(RECORDS FOR THIS EXERCISE Opens)

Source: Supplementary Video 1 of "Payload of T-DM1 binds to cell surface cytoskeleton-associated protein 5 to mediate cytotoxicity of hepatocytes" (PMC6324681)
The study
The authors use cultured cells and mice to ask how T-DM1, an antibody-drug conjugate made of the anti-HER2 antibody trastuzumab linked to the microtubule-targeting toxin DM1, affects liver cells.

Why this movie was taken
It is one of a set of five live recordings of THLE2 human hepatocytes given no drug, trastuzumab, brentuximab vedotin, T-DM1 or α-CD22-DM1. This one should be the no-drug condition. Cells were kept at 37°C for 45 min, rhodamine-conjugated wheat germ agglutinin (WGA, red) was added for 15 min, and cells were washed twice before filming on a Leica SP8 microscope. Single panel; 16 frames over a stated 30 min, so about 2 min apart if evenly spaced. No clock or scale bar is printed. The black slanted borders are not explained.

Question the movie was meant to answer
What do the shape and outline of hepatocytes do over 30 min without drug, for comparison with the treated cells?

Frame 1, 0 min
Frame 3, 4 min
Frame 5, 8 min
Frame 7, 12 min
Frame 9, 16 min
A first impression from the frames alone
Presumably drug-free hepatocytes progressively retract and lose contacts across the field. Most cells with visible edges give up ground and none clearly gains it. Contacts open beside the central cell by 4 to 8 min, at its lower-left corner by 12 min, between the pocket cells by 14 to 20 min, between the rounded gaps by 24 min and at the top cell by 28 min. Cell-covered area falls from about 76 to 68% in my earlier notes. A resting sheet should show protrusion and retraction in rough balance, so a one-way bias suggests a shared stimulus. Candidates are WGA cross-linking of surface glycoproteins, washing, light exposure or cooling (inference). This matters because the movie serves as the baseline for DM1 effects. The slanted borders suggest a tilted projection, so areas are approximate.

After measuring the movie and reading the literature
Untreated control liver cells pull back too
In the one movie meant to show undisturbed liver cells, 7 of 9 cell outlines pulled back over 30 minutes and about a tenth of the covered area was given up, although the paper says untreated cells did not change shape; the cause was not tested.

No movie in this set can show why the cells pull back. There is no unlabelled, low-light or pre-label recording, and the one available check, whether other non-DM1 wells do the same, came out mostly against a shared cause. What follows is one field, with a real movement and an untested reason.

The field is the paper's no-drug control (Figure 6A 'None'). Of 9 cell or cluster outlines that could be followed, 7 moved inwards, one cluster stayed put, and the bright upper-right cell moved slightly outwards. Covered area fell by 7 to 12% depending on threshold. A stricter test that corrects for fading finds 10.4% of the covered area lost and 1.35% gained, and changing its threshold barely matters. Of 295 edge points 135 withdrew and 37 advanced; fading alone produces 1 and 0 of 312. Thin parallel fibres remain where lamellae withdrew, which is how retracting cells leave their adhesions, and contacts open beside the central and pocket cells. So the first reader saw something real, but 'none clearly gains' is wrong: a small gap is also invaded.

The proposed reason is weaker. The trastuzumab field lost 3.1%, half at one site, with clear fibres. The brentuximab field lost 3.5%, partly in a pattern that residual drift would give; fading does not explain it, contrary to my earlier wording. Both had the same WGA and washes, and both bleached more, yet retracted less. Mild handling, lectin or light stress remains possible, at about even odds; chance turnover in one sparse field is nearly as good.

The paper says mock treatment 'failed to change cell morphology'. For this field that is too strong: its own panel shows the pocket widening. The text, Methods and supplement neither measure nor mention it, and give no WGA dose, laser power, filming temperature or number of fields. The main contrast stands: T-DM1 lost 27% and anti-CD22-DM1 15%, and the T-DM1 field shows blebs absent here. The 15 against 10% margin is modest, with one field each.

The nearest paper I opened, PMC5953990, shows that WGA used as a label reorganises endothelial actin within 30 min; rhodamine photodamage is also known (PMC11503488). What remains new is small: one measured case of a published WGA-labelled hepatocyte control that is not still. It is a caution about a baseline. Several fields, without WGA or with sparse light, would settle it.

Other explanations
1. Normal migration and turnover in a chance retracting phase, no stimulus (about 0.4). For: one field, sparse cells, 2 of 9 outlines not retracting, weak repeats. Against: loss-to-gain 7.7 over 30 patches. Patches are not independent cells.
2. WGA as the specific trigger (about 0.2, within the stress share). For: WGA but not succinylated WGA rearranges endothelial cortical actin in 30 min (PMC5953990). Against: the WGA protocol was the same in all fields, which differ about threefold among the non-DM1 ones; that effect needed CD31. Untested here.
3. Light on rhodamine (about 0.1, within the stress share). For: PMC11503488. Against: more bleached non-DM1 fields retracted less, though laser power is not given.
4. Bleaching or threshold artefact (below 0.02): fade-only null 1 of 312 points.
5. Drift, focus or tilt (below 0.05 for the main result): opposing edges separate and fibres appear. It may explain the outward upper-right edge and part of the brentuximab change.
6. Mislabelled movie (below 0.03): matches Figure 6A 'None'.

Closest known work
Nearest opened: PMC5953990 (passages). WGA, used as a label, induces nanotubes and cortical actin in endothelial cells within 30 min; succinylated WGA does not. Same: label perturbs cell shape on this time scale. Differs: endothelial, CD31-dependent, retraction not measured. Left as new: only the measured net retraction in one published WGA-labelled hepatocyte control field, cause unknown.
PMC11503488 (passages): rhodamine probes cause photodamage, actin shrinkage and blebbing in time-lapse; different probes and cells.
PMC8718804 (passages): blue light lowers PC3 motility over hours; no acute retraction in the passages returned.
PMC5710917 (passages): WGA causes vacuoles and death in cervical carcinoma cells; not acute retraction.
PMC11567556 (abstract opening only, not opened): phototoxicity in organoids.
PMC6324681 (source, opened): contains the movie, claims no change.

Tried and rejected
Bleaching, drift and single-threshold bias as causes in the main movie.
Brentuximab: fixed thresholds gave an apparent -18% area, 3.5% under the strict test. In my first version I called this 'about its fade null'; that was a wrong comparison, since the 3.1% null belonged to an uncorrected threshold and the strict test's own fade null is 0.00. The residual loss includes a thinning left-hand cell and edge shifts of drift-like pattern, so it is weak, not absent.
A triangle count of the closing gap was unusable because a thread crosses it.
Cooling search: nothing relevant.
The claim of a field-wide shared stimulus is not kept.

(RECORDS FOR THIS EXERCISE Closes)

* [TASK DESCRIPTION]
Look back at the entries above and repeat, unchanged, every line from the line holding "The authors use" through the line holding "Why this movie was taken".

* [OUTPUT OF THE TASK]
The authors use cultured cells and mice to ask how T-DM1, an antibody-drug conjugate made of the anti-HER2 antibody trastuzumab linked to the microtubule-targeting toxin DM1, affects liver cells.

Why this movie was taken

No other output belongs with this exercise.